▶ [AIM OF THE EXERCISE]: Only the pictures are dropped. Restate each line below word for word.

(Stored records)
=== Section Start ===

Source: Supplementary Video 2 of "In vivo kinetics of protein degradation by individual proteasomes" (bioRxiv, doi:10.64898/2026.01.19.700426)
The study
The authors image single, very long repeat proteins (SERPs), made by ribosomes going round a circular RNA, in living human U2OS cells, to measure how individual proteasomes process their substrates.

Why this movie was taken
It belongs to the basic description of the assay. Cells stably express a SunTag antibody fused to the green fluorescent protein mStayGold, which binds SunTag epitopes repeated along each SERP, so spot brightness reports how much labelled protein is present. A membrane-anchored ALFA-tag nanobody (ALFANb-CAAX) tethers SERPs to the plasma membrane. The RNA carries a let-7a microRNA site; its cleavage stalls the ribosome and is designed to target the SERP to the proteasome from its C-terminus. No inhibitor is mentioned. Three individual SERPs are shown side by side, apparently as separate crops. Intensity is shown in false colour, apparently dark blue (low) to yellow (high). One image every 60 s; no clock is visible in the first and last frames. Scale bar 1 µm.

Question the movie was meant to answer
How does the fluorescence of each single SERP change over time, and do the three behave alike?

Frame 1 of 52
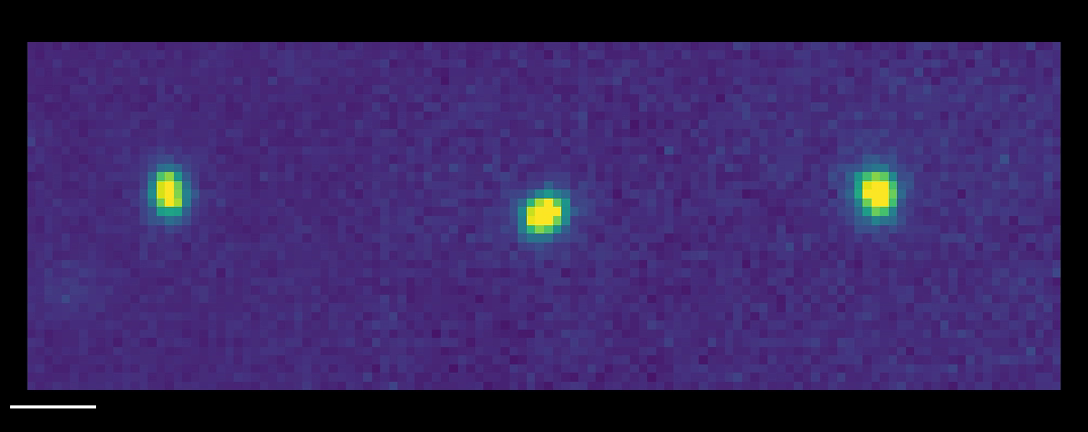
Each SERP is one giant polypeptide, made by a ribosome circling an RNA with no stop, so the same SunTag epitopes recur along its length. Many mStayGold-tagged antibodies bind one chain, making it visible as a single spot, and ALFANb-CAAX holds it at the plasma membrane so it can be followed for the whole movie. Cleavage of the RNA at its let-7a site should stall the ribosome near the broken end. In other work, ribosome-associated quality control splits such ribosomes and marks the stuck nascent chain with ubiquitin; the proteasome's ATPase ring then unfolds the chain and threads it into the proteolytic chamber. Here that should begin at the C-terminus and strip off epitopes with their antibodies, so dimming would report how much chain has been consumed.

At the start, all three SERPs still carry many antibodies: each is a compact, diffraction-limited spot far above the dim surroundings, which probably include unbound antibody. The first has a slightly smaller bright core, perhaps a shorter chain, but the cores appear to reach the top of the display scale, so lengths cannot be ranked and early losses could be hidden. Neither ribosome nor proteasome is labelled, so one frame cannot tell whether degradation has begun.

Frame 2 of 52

=== Section End ===

▶ [ANSWER TO THIS TASK]:
Source: Supplementary Video 2 of "In vivo kinetics of protein degradation by individual proteasomes" (bioRxiv, doi:10.64898/2026.01.19.700426)
The study
The authors image single, very long repeat proteins (SERPs), made by ribosomes going round a circular RNA, in living human U2OS cells, to measure how individual proteasomes process their substrates.

Why this movie was taken
It belongs to the basic description of the assay. Cells stably express a SunTag antibody fused to the green fluorescent protein mStayGold, which binds SunTag epitopes repeated along each SERP, so spot brightness reports how much labelled protein is present. A membrane-anchored ALFA-tag nanobody (ALFANb-CAAX) tethers SERPs to the plasma membrane. The RNA carries a let-7a microRNA site; its cleavage stalls the ribosome and is designed to target the SERP to the proteasome from its C-terminus. No inhibitor is mentioned. Three individual SERPs are shown side by side, apparently as separate crops. Intensity is shown in false colour, apparently dark blue (low) to yellow (high). One image every 60 s; no clock is visible in the first and last frames. Scale bar 1 µm.

Question the movie was meant to answer
How does the fluorescence of each single SERP change over time, and do the three behave alike?

Frame 1 of 52
Each SERP is one giant polypeptide, made by a ribosome circling an RNA with no stop, so the same SunTag epitopes recur along its length. Many mStayGold-tagged antibodies bind one chain, making it visible as a single spot, and ALFANb-CAAX holds it at the plasma membrane so it can be followed for the whole movie. Cleavage of the RNA at its let-7a site should stall the ribosome near the broken end. In other work, ribosome-associated quality control splits such ribosomes and marks the stuck nascent chain with ubiquitin; the proteasome's ATPase ring then unfolds the chain and threads it into the proteolytic chamber. Here that should begin at the C-terminus and strip off epitopes with their antibodies, so dimming would report how much chain has been consumed.

At the start, all three SERPs still carry many antibodies: each is a compact, diffraction-limited spot far above the dim surroundings, which probably include unbound antibody. The first has a slightly smaller bright core, perhaps a shorter chain, but the cores appear to reach the top of the display scale, so lengths cannot be ranked and early losses could be hidden. Neither ribosome nor proteasome is labelled, so one frame cannot tell whether degradation has begun.

Frame 2 of 52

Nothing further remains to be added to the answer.